Extracted data entries
——
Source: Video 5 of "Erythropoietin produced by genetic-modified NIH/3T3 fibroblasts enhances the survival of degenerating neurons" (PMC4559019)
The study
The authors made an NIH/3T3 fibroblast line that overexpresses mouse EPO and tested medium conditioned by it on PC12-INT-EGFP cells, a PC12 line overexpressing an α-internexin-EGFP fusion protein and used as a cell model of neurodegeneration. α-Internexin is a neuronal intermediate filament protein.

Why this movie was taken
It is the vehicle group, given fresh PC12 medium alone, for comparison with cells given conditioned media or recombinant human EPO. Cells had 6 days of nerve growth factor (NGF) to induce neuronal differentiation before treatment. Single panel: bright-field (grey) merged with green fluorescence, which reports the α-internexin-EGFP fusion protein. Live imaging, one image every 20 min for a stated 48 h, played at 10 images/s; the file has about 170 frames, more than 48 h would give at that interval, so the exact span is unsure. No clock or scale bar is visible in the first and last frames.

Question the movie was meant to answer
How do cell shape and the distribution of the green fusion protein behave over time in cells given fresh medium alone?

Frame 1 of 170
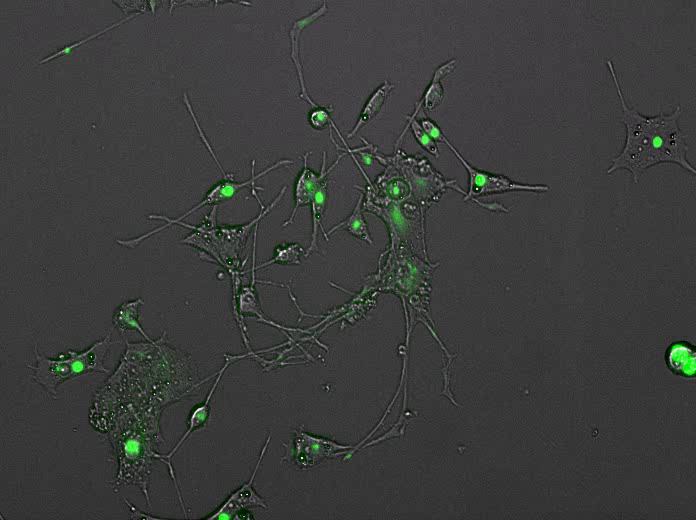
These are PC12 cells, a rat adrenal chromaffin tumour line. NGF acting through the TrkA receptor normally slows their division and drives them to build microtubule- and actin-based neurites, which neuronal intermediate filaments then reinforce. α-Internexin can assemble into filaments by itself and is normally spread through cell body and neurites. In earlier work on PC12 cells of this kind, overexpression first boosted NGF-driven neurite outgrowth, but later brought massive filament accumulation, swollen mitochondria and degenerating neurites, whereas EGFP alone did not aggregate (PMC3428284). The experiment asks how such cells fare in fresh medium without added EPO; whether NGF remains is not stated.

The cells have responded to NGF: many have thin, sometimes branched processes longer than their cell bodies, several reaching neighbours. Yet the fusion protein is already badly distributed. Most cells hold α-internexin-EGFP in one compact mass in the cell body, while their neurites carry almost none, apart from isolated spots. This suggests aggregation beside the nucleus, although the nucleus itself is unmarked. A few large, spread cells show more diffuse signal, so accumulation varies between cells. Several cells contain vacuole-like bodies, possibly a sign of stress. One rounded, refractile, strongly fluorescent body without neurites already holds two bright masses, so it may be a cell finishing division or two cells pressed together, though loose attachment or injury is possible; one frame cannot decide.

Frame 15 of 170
——
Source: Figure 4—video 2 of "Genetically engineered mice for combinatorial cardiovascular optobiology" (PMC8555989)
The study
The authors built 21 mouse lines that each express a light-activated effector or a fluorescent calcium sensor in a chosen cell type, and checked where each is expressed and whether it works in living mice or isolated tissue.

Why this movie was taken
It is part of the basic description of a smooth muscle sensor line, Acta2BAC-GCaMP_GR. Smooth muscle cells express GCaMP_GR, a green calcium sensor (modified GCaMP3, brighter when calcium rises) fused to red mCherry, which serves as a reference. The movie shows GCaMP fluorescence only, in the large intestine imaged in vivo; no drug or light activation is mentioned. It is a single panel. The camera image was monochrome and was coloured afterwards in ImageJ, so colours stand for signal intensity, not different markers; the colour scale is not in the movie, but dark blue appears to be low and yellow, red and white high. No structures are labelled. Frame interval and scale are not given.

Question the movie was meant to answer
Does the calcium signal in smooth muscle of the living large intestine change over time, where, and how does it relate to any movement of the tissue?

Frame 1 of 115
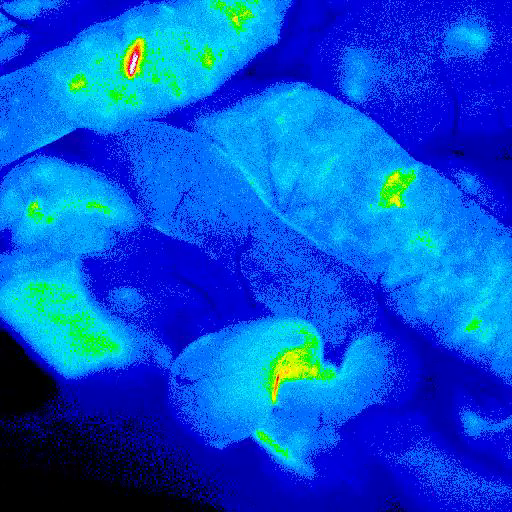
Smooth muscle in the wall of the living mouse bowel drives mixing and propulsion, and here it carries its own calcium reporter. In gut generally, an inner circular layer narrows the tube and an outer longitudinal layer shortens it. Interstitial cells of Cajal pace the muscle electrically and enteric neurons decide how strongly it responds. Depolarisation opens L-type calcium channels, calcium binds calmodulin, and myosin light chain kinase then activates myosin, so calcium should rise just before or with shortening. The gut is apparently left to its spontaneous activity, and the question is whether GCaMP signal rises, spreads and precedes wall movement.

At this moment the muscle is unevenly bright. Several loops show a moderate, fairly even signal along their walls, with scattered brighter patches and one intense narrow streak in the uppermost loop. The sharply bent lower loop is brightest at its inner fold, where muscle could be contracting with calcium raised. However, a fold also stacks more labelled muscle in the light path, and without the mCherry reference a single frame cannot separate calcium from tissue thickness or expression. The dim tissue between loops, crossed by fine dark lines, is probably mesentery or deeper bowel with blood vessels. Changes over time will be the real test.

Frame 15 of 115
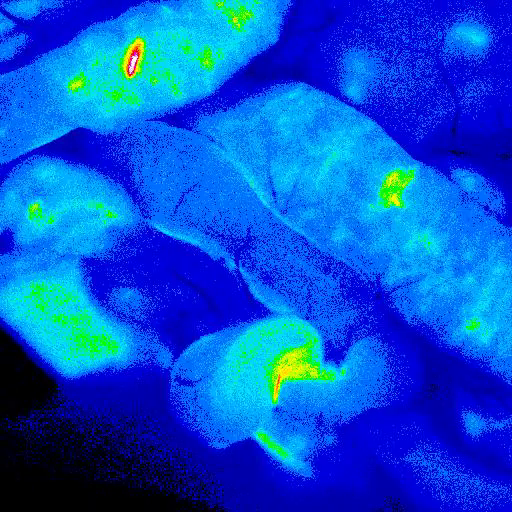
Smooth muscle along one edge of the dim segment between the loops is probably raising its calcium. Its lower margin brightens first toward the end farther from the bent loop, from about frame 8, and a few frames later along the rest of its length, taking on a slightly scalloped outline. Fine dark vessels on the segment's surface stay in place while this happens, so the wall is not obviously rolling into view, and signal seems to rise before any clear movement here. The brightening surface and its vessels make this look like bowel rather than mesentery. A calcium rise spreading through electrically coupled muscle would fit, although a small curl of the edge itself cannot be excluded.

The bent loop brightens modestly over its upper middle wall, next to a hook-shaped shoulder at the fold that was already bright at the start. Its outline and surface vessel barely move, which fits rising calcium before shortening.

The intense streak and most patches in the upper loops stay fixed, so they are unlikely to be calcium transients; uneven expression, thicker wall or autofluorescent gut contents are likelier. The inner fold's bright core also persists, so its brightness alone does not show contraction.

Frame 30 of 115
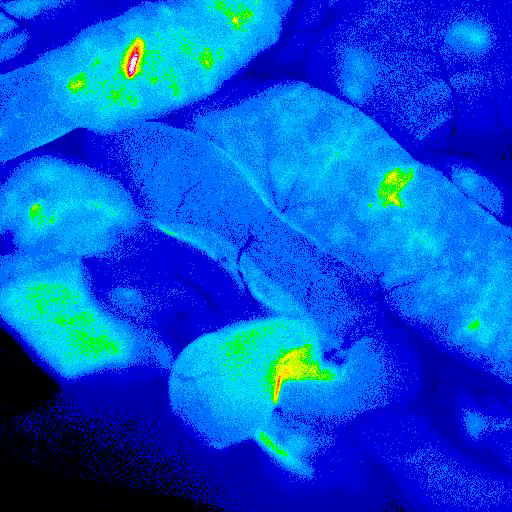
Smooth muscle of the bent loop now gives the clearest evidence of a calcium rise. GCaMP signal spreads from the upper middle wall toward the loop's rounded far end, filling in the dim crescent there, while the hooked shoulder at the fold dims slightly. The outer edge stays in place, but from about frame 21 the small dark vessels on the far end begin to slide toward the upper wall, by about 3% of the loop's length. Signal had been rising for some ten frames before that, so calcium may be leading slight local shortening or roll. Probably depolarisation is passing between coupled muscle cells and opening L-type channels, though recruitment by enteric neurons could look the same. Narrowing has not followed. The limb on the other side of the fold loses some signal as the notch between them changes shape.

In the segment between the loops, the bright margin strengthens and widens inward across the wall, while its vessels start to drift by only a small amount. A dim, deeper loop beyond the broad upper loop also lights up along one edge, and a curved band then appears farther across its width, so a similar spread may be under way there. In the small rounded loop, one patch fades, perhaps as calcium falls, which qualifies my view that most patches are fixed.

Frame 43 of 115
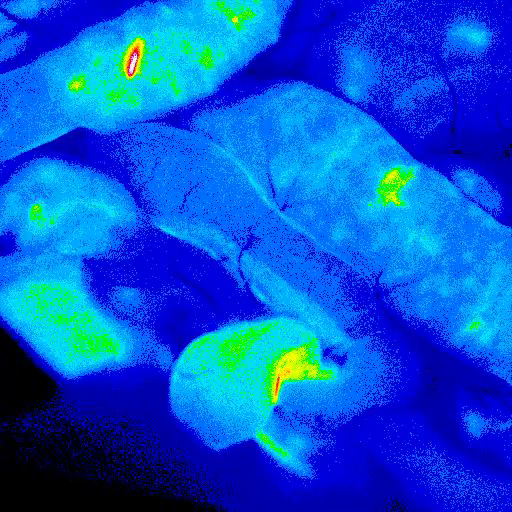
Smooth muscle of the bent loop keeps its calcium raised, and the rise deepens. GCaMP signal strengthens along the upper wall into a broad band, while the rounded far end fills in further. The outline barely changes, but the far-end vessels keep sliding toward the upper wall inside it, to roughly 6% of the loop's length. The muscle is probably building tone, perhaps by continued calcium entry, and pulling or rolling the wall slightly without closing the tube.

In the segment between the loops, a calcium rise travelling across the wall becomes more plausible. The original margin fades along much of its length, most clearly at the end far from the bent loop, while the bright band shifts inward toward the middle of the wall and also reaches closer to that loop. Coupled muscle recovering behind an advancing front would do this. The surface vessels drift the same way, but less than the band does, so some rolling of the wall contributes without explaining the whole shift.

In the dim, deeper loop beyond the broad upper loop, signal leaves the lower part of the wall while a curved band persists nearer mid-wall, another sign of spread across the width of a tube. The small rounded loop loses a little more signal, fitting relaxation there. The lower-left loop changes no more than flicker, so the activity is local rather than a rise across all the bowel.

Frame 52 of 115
——
● Exercise objective
Among the lines of the entries above, count those containing the string "Source". Write the number alone.

● Output of the task
2